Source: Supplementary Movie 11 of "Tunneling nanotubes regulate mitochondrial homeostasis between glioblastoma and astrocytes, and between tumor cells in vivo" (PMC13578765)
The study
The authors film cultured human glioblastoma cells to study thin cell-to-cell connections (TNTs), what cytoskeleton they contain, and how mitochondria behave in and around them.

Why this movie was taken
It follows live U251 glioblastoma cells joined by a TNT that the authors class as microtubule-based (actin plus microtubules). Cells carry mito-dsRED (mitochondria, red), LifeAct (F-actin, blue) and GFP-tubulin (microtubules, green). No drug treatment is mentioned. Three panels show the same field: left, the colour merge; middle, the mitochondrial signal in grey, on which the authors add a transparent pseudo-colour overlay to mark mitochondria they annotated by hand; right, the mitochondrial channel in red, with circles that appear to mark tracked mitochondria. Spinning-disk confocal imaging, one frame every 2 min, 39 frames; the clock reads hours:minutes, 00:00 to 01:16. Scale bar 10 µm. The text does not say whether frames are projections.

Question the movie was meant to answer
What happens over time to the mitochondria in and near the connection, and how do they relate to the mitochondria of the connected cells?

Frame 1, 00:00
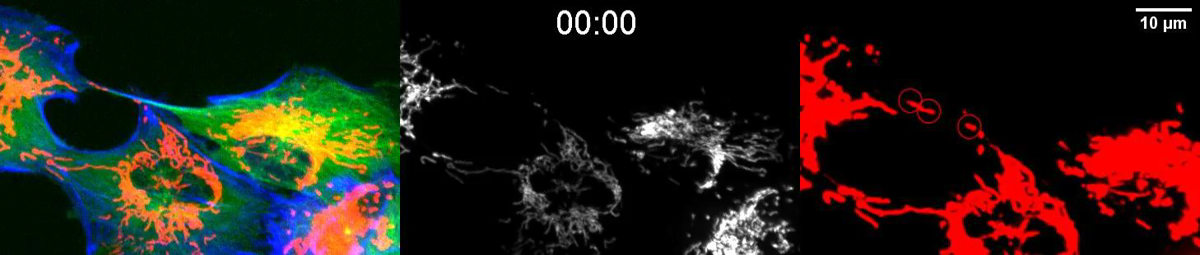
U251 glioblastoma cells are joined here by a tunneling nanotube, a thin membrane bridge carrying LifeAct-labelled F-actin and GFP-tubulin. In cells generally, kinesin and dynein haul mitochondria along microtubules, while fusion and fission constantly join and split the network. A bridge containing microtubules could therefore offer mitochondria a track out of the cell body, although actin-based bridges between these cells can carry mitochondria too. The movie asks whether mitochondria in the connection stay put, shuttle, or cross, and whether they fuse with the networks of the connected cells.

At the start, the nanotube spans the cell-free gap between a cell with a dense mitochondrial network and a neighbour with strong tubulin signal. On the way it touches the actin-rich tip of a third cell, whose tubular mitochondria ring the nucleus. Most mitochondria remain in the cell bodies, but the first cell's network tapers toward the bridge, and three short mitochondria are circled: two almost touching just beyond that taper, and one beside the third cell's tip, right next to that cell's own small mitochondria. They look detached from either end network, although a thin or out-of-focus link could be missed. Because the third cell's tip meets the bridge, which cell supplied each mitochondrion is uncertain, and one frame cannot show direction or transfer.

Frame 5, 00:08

■ ■ ■ ■ ■

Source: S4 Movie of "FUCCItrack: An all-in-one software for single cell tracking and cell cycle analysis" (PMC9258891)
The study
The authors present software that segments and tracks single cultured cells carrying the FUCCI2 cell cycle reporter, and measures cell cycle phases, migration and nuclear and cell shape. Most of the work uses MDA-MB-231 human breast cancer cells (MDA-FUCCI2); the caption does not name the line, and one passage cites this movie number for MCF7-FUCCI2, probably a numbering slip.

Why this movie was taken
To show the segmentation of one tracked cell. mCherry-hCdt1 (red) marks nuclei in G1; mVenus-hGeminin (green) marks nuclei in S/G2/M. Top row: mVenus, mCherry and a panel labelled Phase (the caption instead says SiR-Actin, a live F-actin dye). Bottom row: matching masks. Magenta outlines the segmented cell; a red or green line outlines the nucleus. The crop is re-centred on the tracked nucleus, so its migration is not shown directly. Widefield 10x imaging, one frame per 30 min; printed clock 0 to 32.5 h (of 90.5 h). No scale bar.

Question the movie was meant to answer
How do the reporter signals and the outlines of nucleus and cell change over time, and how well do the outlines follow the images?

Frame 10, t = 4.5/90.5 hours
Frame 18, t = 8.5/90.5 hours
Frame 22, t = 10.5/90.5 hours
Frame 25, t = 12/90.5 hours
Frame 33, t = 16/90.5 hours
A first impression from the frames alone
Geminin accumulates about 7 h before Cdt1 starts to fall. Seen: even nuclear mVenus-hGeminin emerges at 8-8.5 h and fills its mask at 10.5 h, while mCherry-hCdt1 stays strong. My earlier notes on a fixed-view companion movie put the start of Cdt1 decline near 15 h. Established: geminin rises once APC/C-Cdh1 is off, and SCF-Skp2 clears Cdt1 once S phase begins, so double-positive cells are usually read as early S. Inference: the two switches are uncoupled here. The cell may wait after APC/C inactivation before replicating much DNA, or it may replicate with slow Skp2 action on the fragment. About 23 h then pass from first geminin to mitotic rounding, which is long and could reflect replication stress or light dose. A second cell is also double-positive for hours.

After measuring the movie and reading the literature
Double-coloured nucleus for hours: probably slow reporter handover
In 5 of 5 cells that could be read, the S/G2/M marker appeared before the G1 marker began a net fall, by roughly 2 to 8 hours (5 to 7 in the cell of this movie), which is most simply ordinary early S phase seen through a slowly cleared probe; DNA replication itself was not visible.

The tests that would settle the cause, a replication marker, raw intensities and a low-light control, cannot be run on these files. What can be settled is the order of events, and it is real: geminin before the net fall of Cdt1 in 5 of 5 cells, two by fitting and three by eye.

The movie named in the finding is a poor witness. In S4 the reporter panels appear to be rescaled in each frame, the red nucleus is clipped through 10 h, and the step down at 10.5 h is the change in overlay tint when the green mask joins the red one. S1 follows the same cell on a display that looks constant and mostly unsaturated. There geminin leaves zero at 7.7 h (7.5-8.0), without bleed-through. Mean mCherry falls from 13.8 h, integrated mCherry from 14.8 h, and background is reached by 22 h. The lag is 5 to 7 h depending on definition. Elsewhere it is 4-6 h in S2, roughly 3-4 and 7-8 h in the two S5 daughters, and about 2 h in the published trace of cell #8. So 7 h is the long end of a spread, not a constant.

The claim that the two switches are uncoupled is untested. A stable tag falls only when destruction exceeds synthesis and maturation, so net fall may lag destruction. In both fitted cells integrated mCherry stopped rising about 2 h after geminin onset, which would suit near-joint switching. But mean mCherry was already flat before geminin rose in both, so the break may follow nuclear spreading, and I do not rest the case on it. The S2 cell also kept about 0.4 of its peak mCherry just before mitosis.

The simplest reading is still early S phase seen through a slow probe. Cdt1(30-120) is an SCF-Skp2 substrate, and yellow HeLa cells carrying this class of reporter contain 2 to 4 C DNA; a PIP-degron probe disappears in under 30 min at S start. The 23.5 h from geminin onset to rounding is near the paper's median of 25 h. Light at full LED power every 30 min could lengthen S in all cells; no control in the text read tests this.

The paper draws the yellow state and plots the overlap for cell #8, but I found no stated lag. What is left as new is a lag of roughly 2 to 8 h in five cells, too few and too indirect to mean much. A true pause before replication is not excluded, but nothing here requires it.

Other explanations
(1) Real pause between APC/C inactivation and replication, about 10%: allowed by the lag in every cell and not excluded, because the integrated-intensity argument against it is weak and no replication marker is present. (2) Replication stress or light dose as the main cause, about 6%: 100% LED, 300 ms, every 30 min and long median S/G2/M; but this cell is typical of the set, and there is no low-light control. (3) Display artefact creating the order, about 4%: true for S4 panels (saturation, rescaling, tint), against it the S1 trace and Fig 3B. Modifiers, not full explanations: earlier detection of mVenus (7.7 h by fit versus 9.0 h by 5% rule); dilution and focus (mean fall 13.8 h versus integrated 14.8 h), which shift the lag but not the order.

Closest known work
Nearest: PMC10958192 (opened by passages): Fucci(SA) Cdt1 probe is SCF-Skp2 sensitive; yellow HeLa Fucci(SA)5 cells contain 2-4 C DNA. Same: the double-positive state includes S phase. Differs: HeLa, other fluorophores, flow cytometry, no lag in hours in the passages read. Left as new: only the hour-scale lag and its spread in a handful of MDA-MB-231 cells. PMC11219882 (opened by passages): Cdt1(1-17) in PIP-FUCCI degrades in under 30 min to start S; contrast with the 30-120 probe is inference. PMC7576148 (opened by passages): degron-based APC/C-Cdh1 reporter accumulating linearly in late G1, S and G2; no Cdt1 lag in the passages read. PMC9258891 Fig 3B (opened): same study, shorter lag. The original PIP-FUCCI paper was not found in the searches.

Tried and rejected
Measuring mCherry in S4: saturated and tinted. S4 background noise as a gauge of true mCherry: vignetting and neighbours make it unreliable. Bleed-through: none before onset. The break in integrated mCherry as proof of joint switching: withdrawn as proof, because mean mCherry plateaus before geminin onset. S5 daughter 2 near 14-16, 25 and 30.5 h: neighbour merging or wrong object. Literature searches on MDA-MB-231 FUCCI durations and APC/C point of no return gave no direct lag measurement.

■ ■ ■ ■ ■

What the task asks - Where a line of the entries contains "single", report that line.

Response to the exercise -
Source: S4 Movie of "FUCCItrack: An all-in-one software for single cell tracking and cell cycle analysis" (PMC9258891)
The authors present software that segments and tracks single cultured cells carrying the FUCCI2 cell cycle reporter, and measures cell cycle phases, migration and nuclear and cell shape. Most of the work uses MDA-MB-231 human breast cancer cells (MDA-FUCCI2); the caption does not name the line, and one passage cites this movie number for MCF7-FUCCI2, probably a numbering slip.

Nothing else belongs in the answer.